Kudos to The Japan Times for running Michelle Boorstein's Washington Post piece, "Savvy pope wooing the Catholic middle" (Sept. 21), a reasonably accurate treatment of Pope Francis' interview printed recently in the Jesuit magazine America.

Boorstein's well-done commentary stands in contrast to other media reports, which badly misrepresented what the Holy Father actually said about issues such as abortion and homosexuality.

One should go to America's website and read what Pope Francis actually said — rather than rely on media reports, many of which were shocking in their inaccuracy.

Boorstein's piece isn't without error. Pope Francis did not say that "the Catholic Church talks too much about abortion" and other controversial moral issues. He simply said that "when we speak about these issues, we have to talk about them in a context."

That "context," he told America, is Jesus Christ and His message of salvation.
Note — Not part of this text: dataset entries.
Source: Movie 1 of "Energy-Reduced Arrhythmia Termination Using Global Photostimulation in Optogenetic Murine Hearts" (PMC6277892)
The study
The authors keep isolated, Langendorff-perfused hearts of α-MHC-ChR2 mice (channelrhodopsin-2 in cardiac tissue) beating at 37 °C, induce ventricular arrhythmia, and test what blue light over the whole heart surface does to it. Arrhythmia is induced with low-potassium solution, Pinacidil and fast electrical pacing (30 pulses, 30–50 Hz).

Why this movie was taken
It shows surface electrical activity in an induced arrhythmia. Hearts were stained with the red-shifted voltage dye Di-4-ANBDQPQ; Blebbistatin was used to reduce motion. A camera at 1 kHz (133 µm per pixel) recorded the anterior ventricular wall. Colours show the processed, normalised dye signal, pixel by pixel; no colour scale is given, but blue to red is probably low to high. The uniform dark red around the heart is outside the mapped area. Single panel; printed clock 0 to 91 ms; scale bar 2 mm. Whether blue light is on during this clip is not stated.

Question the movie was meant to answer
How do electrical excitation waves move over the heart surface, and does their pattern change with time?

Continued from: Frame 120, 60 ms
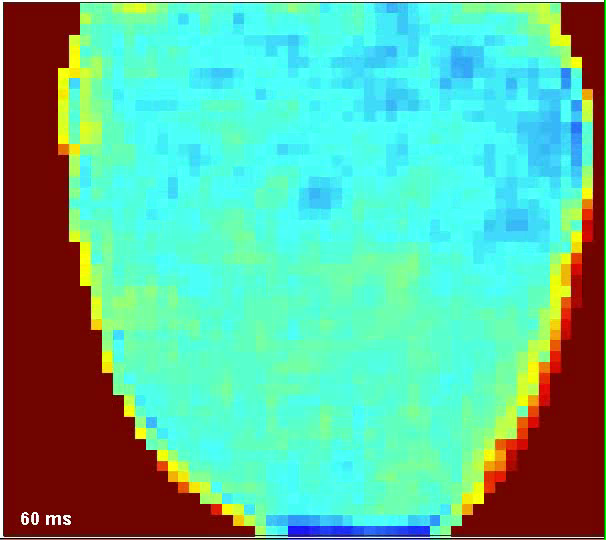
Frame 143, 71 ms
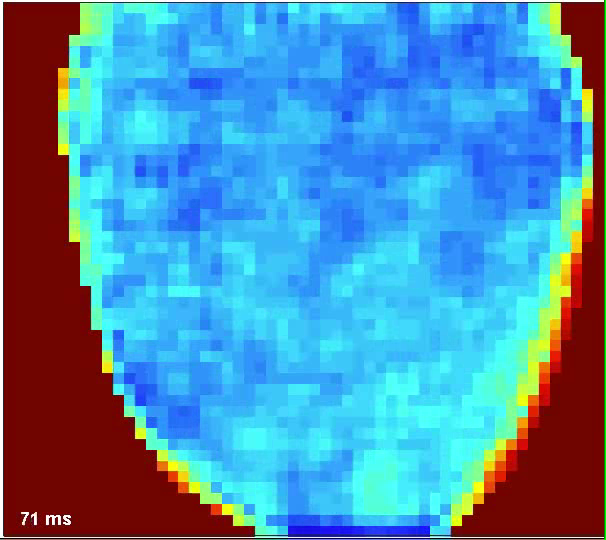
The anterior wall is settling into the low-voltage phase between activations, and its myocytes have probably regained much of their excitability. The signal keeps falling for 11 ms without a sharp front. It drops first at the base, especially along the left ventricular margin, then in patches down the right ventricular wall and beside the early-firing apical site. The left ventricular side of the apex trails. This order partly echoes activation and fits cells repolarising locally.

The fall is now much slower, about 1% of the display range per millisecond against nearly 2% over the previous 12 ms and almost 4% at 40–48 ms. A slow late tail of repolarisation would behave this way, although within this interval the decline is nearly straight rather than flattening, so residual motion or baseline drift could add to it.

No second upstroke has crossed this surface since the basal onset at 16–17 ms, so the local cycle exceeds about 54 ms. The wall has now fallen to the average level it had at about 14 ms, just before that onset. If the arrhythmia were repeating every 57 ms or so, another wave would be almost due.

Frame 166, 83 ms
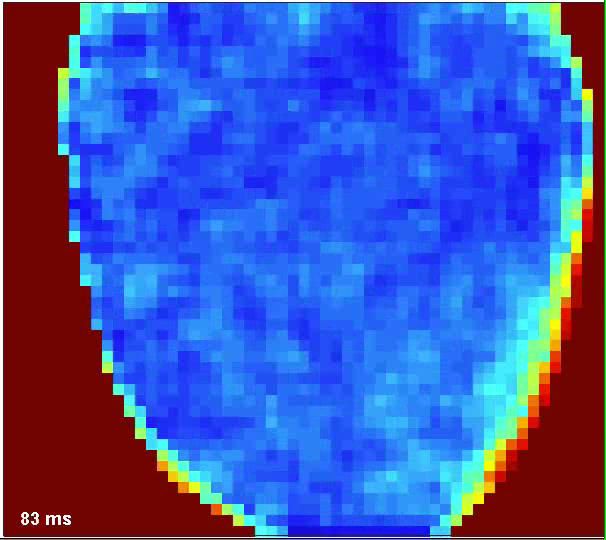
The expected next wave has not come, and the anterior wall is settling deeper into the quiet phase, with myocytes probably excitable across most of the surface. Over 12 ms the signal falls steadily with no front. The apex still sits slightly above the base, mostly on its left ventricular side, which catches up by 83 ms, shrinking the raised area to a strip beside the lateral rim, where edge motion remains the likeliest cause.

The falling levels of the opening milliseconds recurred about 57 ms later, with regional estimates spread over roughly 50–62 ms. A steady rhythm of that length would have brought another wave to the basal margin at about 67–79 ms, most likely near 74 ms. Other arrhythmias in this preparation turn at about 20 Hz, or 50 ms (PMC10729946). Instead the basal muscle has gone about 66 ms without re-excitation, and most of the wall is already lower than at any time before the first wave. The rhythm has at least slowed, and may have stopped.

The way the wall settles also differs from the previous beat. At 0–6 ms the left ventricular side was highest, whereas at the same average level after this wave the apex was highest and the base lowest. Successive beats therefore probably left this surface in different patterns.

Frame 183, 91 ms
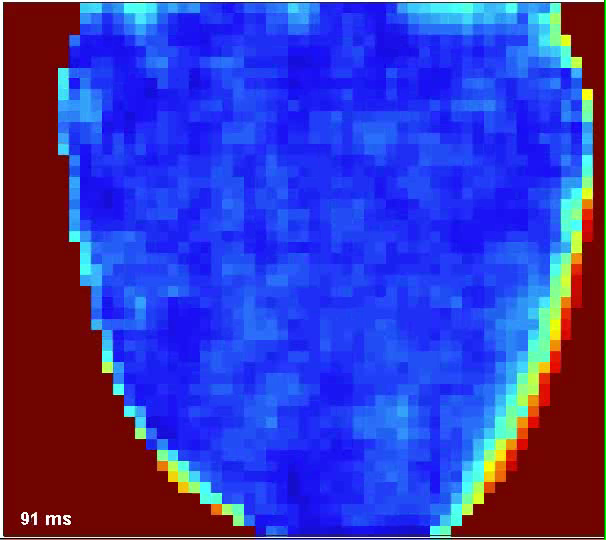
The anterior wall is at its quietest, with most myocytes probably excitable and no wave to excite them. The signal keeps sinking over 8 ms and the base-to-apex difference almost vanishes, leaving nearly the whole surface lower than at any time before the first wave. The strip beside the left lateral rim narrows again, as a fading tail or edge motion would.

From about 86–88 ms a thin strip at the basal border rises modestly, but it does not behave like a wave. It lies toward the midline from the corner where the first wave entered, that corner is itself falling, and the rise stays within a few tenths of a millimetre of the border. A similar flicker appears at the right ventricular end of the border. The first wave, within 4 ms of its onset, had strongly depolarised the muscle well inside this margin. Edge motion is therefore the likelier cause.

The basal muscle has now gone at least 74 ms without re-excitation, well beyond the roughly 57 ms that the earlier rhythm suggested. The authors describe the clip as a wave collision that annihilates the arrhythmic pattern, and the surface agrees: two waves fused, neither left a surviving front here, and the next beat failed to appear. Muscle out of view, or a late beat after 91 ms, cannot be excluded.

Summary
The mouse ventricle is a sheet of cardiomyocytes. Sodium current depolarises each cell, gap junctions pass excitation on, and potassium currents restore rest; Pinacidil's K-ATP opening probably shortens this phase. From 0 to about 20 ms the anterior wall sinks to a low signal, probably ending an earlier beat. At 16–17 ms, myocytes at the basal, probably left ventricular, margin depolarise, and a front crosses the wall, speeding up from about 0.2 to 0.4–0.5 mm/ms (up to about 30% more if the printed scale bar is right). At about 31 ms a separate site fires on the right ventricular side of the apex. The waves merge at 36–39 ms and probably extinguish each other; late lateral right ventricular muscle is captured by about 40 ms. Repolarisation first dips at the basal margin by about 29 ms, spreads inward from 36–37 ms, shows at the apex by 41 ms and involves nearly the whole wall by 42–48 ms. The signal then falls ever more slowly to 91 ms, leaving muscle probably excitable, and no further wave arrives.

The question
The movie answers this. Excitation moves as broad fronts: a basal wave (23–35 ms) meets an apical one (31–37 ms), and they fuse without a visible rotor. The pattern changes within the beat, from one wavefront to two, then fusion and widespread recovery. It probably also changes between beats. The previous beat faded with the left ventricular side highest, this one with the apex highest. Matching signal levels suggest the arrhythmia had been repeating about every 57 ms, yet at least 74 ms pass without re-excitation of the base. That fits the authors' description, a wave collision that annihilates the arrhythmic pattern. One surface and 91 ms cannot exclude a surviving wave out of view, nor separate re-entry from focal firing. No illumination mark appears, unlike in the companion movies, so the arrhythmia probably ended without light; the clip does not test blue light.

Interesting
First, the apical site fires while less-activated muscle still separates it from the basal front. It could be a wave coming round from the posterior wall, or Purkinje or transmural breakthrough. I am fairly sure it is separate, but unsure of its source; panoramic mapping with endocardial recording, before and after Purkinje ablation, would help.

Second, muscle that fires later has a shorter action potential. Its width at half height falls from about 26 ms at the basal margin to about 15 ms at the apex and collision zone. Activation is spread over about 17 ms, but half-repolarisation over only about 5 ms. In rat hearts, later-activated muscle likewise repolarises sooner because coupled cells pull each other along, and simulations predict shorter action potentials where waves collide (PMC3792354). That would leave little voltage difference to restart a wave. My confidence is moderate, given normalisation and filtering; pacing the same heart from base and then apex should reverse the gradient if coupling, rather than regional potassium current, is the cause.

Third, the expected next beat is missing after the collision. Perhaps the apical wave was the arrhythmia's own returning front and the basal wave blocked its path. A longer panoramic recording, with similar beats that do and do not collide, could show whether collision is the cause or only precedes the stop.

Once a person accepts Christ and the church that Christ established, Pope Francis said, "the moral consequences" — in other words, the church's solemn and unchangeable moral teachings — "then flow."

Boorstein seems surprised that on the day after publication of the America interview, Pope Francis made his most forceful anti-abortion comments to date to a gathering of Italian doctors.

That the supreme head of the Catholic Church condemned an act that the church considers intrinsically evil should surprise no one. It only means that the pope really is Catholic, although one might not know it from media coverage of his America interview.

It seems that Pope Francis' only "strategy"- to borrow a word from Boorstein's piece — is to bring Christ to others. He did not say the church's moral teachings should be de-emphasized or abandoned, as many media reports portrayed; he simply reminds us to center them on the mercy and love of Christ.

ken foye

muroran, hokkaido

The opinions expressed in this letter to the editor are the writer's own and do not necessarily reflect the policies of The Japan Times.